_Work instruction_
Restate word for word every line from the top of the data below down through the line that holds "Why this movie was taken".

_Provided entries_

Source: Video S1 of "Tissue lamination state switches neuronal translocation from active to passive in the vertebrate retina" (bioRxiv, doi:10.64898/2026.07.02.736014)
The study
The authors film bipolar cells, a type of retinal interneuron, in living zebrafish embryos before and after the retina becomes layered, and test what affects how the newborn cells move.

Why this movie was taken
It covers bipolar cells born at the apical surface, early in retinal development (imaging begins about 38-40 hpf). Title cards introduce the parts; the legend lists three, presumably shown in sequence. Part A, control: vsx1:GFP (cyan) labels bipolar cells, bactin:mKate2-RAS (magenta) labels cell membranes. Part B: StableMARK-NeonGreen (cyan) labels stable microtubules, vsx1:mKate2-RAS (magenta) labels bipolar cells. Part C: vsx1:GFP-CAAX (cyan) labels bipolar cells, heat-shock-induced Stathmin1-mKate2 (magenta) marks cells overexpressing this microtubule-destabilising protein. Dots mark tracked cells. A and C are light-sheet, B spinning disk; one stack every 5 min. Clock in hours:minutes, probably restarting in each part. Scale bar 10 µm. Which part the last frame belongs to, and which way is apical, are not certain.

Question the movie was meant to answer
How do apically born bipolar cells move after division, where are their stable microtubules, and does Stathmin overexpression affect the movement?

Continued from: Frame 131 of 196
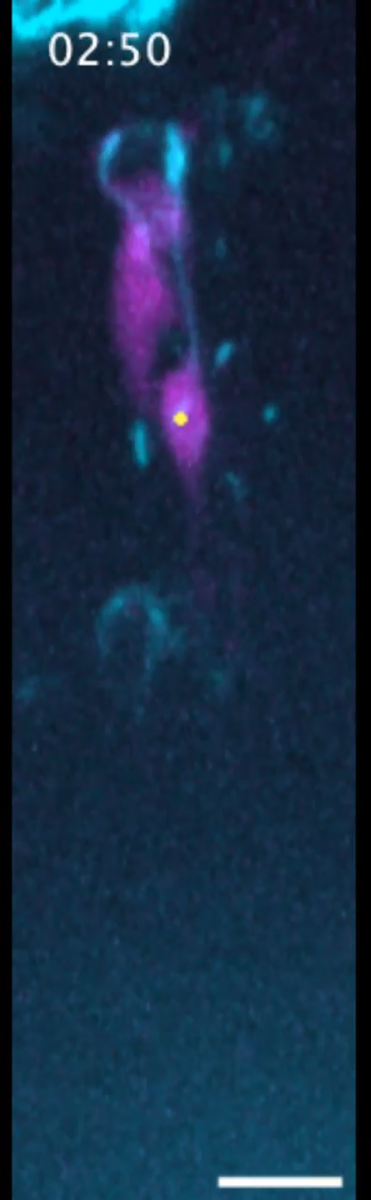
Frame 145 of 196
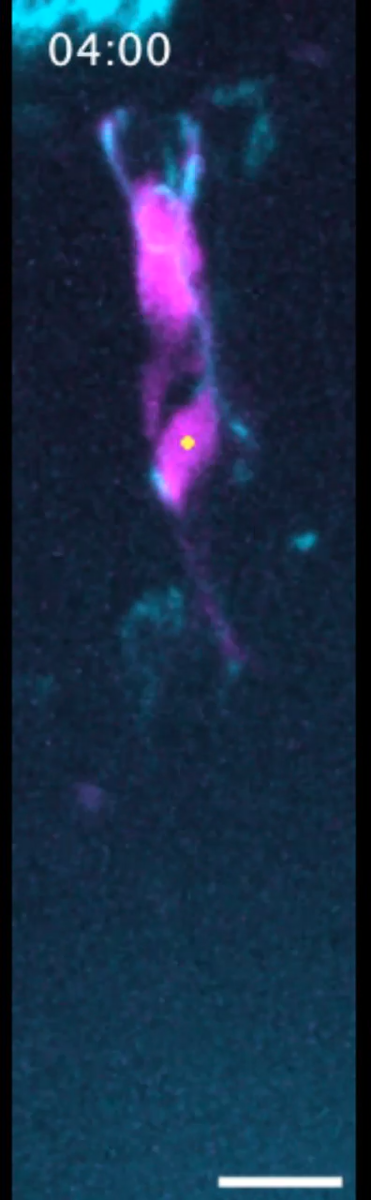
The bipolar-lineage cell makes its largest basal advance so far, then gives most of it back. The soma moves about 6 µm deeper between 02:50 and 03:10, then slips apically by about 4 µm, half of it within 5 min and the rest by 04:00, so it ends only about 2 µm deeper. The apical ends of the bundles do not retreat together with it, so drift is unlikely, and the slip echoes the reversal in Part A. The StableMARK line spans the apical process throughout, so loss of stable microtubules there does not explain the slip; motor activity, actomyosin contraction or crowding could.

The basal process extends most clearly as the soma advances and stays in place as it retreats, reaching about 12 µm below it with a slightly broadened tip, perhaps exploratory. Brighter vsx1:mKate2-RAS also makes it easier to see. It carries little StableMARK, so stable microtubules remain biased to the apical side. A separate StableMARK rod comes to touch the soma's basal flank, but may belong to a neighbour.

The more apical vsx1 cell makes no lasting basal progress, despite a StableMARK bundle leading into its apical end, and a thin basal tail becomes visible.

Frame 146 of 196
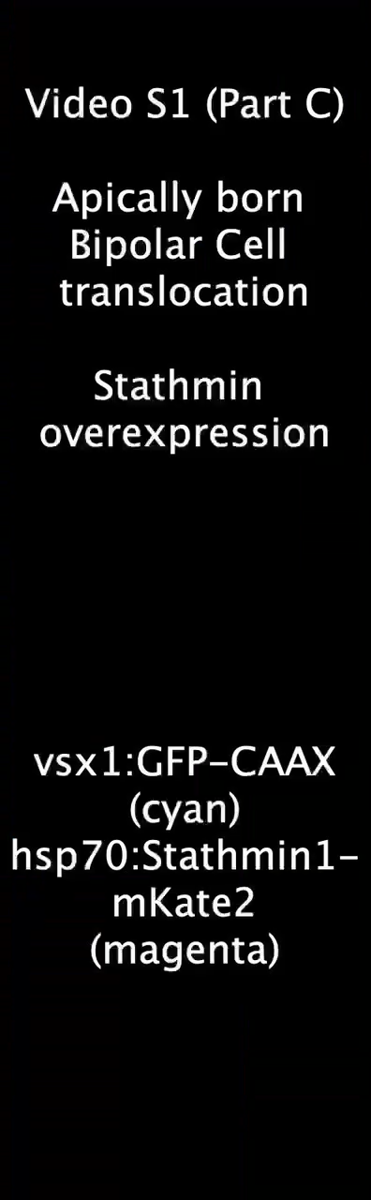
Part B ends at 04:00 with the tracked bipolar-lineage cell partway through translocation, its stable microtubules still running through the apical process after its soma has slipped back by about 4 µm. The bundles are in the right place to push the soma basally, but their presence does not show that they do so.

This title card opens Part C, the functional test, and shows no tissue. Stathmin1 binds tubulin dimers and promotes microtubule disassembly, so if microtubules drive basal movement, overexpressing cells should move less far, more slowly or less persistently than the sisters in Part A. Normal movement would point to crowding or actomyosin, unless long-lived microtubules resist Stathmin1.

Stathmin1-mKate2 reports the protein's presence, not microtubule loss, which goes unlabelled here. The heat-shock promoter is not lineage-specific, so a cell-autonomous effect requires signal within the vsx1:GFP-CAAX cell itself. Excess Stathmin1 can also disturb the spindle, so altered division could confound altered movement.

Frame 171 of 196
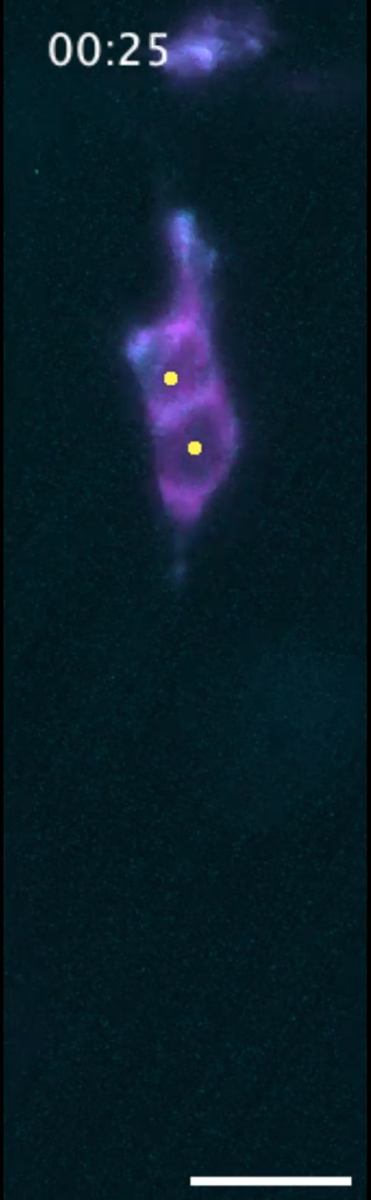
Despite Stathmin1, a bipolar-lineage cell divides and its daughters move basally without obvious impairment so far. At 00:05 the sisters form a dumbbell with a deep cleft, probably late cytokinesis, so Stathmin1 did not abolish spindle function here. By 00:25 their centres lie about 9 and 12 µm deeper, averaging roughly 0.5 µm/min, at least as fast as the early sisters in Part A. Basal orientation is inferred from where division occurred.

The side-by-side sisters become stacked along the apicobasal axis, and Stathmin1-mKate2 is visible in both, fainter in the nuclei. GFP-CAAX reveals an apical process reaching back to about the level of division, a thin basal tail and a lateral bulge. The pair has therefore re-elongated and polarised.

This weakens the idea that Stathmin-sensitive microtubules are essential for early translocation, leaving crowding or actomyosin as candidates. However, microtubule loss is not shown, stable bundles may resist Stathmin1, and this is one pair.

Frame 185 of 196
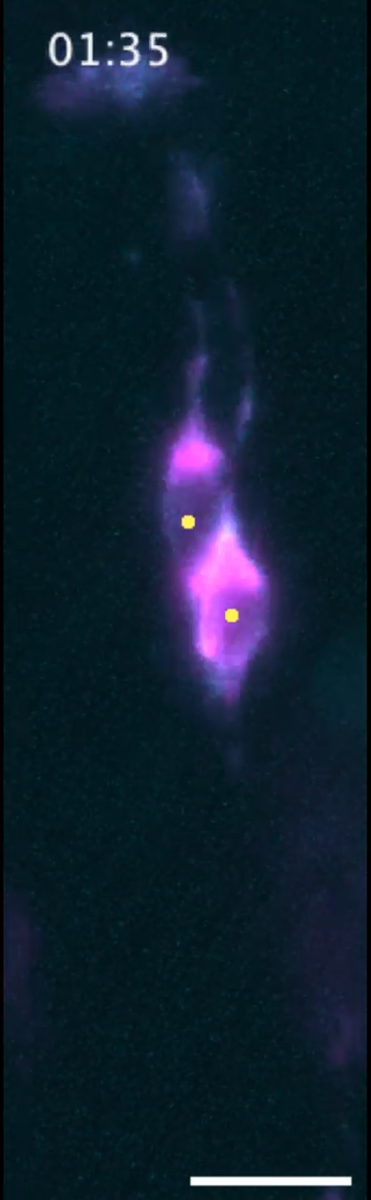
The Stathmin1-overexpressing sisters still translocate basally, but a large early reversal breaks their persistence. They advance about 8 and 11 µm to a peak at 00:45, slip back together by about 6 and 8 µm by 01:00, then regain this by 01:35, ending roughly 9-10 µm deeper than at 00:25. The bright structure just beyond the apical surface does not move with them during the slip, which argues against drift.

Each sister probably keeps its own apical process: two thin GFP-CAAX strands now run toward the apical side. A basal process reaches about 8 µm at 00:35, then is seen only intermittently, perhaps exploring or leaving focus. Stathmin1-mKate2 is fainter in the nuclei and often forms a bright cap apical to them, sometimes a basal one too. It is no brighter than in the dividing pair, so no rise in dose can be inferred.

At 01:35 the pair lies on average about 20 µm below where it was born, no deeper than at 00:45, against about 28 µm in Part A, where the pair slipped by no more than about 2 µm in this period. Reduced persistence is what weakened microtubules would predict, although one pair cannot separate it from normal variation. The renewed advance shows that some drive remains, from surviving microtubules, crowding or actomyosin.

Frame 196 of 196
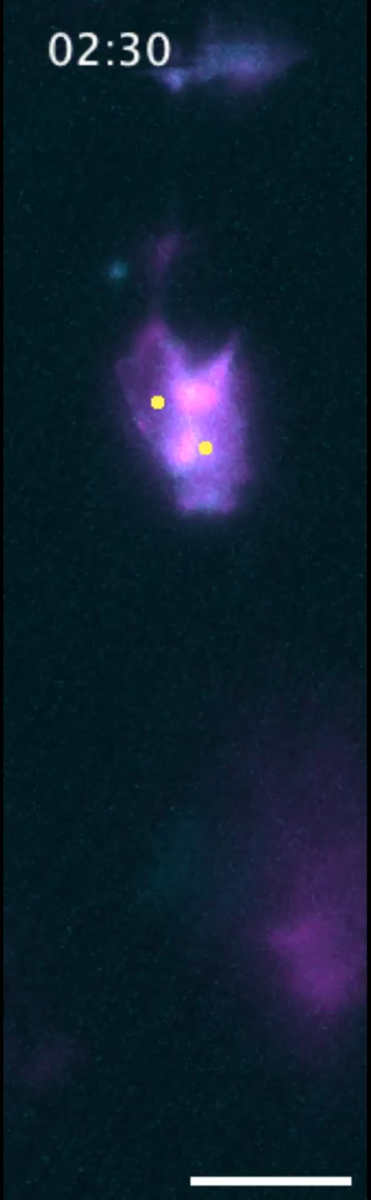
The Stathmin1-overexpressing sisters lose almost half of their basal progress, returning toward the apical side in an oscillating pattern. Both slip back about 5 µm by 01:45, recover most of it by 01:55, roughly hold to 02:05, then retreat in steps to end net about 7 and 10 µm more apical, on average about 12 µm below where they were born. The bright structure beyond the apical surface shifts only about 1 µm, so drift explains little.

The cells finish side by side and compact, with shorter apical extensions and no clear basal process, as though contracting or being displaced by neighbours; part of one apical strand persists.

The control pair also returned, but only after 02:30, when it was about 30 µm from its birth position; the Stathmin1 pair never passed about 21 µm. Its net displacement by 02:30 is about a fifth of the distance it travelled along the apicobasal axis, against more than half in Part A. Stathmin1 thus does not abolish basal movement, but this pair moves less far and less persistently, which fits a microtubule contribution to directed movement. The to-and-fro that remains could come from crowding, actomyosin or surviving microtubules. It is one pair, and microtubule loss remains unverified.

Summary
Bipolar cells born at the apical surface of the retinal neuroepithelium carry their somata inward, but their movement here was bidirectional. In the control, a rounded vsx1-expressing precursor divided by 00:05. Its daughters moved basally in bursts and pauses to about 30-34 µm deep by 01:25-01:40, fluctuated there, then returned to about 20-23 µm by 02:30-03:00. A strand to the apical surface suggested retained attachment, although another vsx1 cell overlapped it.

In Part B, one bipolar-lineage cell crept basally over 04:00, with slips of about 2.5 µm near 01:35 and 4 µm after 03:10. StableMARK ran along its apical process into the soma through advance, pause and slip, while its basal process carried little.

In Part C, Stathmin1-expressing sisters divided by 00:05 and moved about 20 µm from their birth position by 00:45, at first faster than the control. They then slipped back about 7 µm, regained it by 01:35, and ended about 12 µm from birth at 02:30.

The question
The movie answers partly. Apically born sisters move basally after division, unevenly, and later return partway; this is clear for the control pair (frames 21-57). Stable microtubules are enriched in the apical process, visibly from about 00:30, before most of the soma's advance, and through 04:00 in Part B (frames 83-145), though this cell's birth was not shown. Stathmin1 overexpression did not block division or early basal movement, but its pair moved less far and less persistently (frames 167-196): over the first hour of tracking, net displacement was about half of the path along the apicobasal axis, against about 0.84 in the control. In the authors' Video S3, an apically born pair without Stathmin1, in a Stathmin1-expressing retina, moved almost straight basally for 90 min (about 0.95). This fits a cell-intrinsic microtubule contribution to directed movement. However, each part follows one cell or pair, microtubule loss was not shown, and crowding, actomyosin or surviving microtubules may supply the remaining movement.

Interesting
1. The Stathmin1 pair turned back twice from nearly the same depth, about 20 µm below its birth position (00:45 and 01:35), whereas the control reached about 30 µm, just above a membrane-rich zone that stayed in place. Strong microtubules may be needed to hold somata against resistance from deeper cells, and the forming inner plexiform layer may stop the control. Confidence is low, with two pairs. Test: track many pairs at graded Stathmin1 doses, and in retinas lacking amacrine or ganglion cells.

2. Sisters travelled as loose pairs, usually about 3-5 µm apart in the control and 4-9 µm with Stathmin1, sometimes stepping together and sometimes in turn; the large Stathmin1 slip was shared. Their proximity is clear; active coupling is a guess, since shared birthplace and crowding could suffice. Test: ablate one sister, or compare sisters with unrelated neighbours at matched depth.

3. In Part B, a second vsx1 cell seemed to receive a StableMARK bundle apically yet made no lasting basal progress, and the tracked soma slipped back twice with its own bundle intact. Stable microtubules may permit or bias basal movement rather than set soma speed from moment to moment. Confidence is moderate to low, because the second bundle's owner is uncertain. Test: express StableMARK only in single vsx1 cells, and sever the apical or basal process by laser.

_Answer box_
Source: Video S1 of "Tissue lamination state switches neuronal translocation from active to passive in the vertebrate retina" (bioRxiv, doi:10.64898/2026.07.02.736014)
The study
The authors film bipolar cells, a type of retinal interneuron, in living zebrafish embryos before and after the retina becomes layered, and test what affects how the newborn cells move.

Why this movie was taken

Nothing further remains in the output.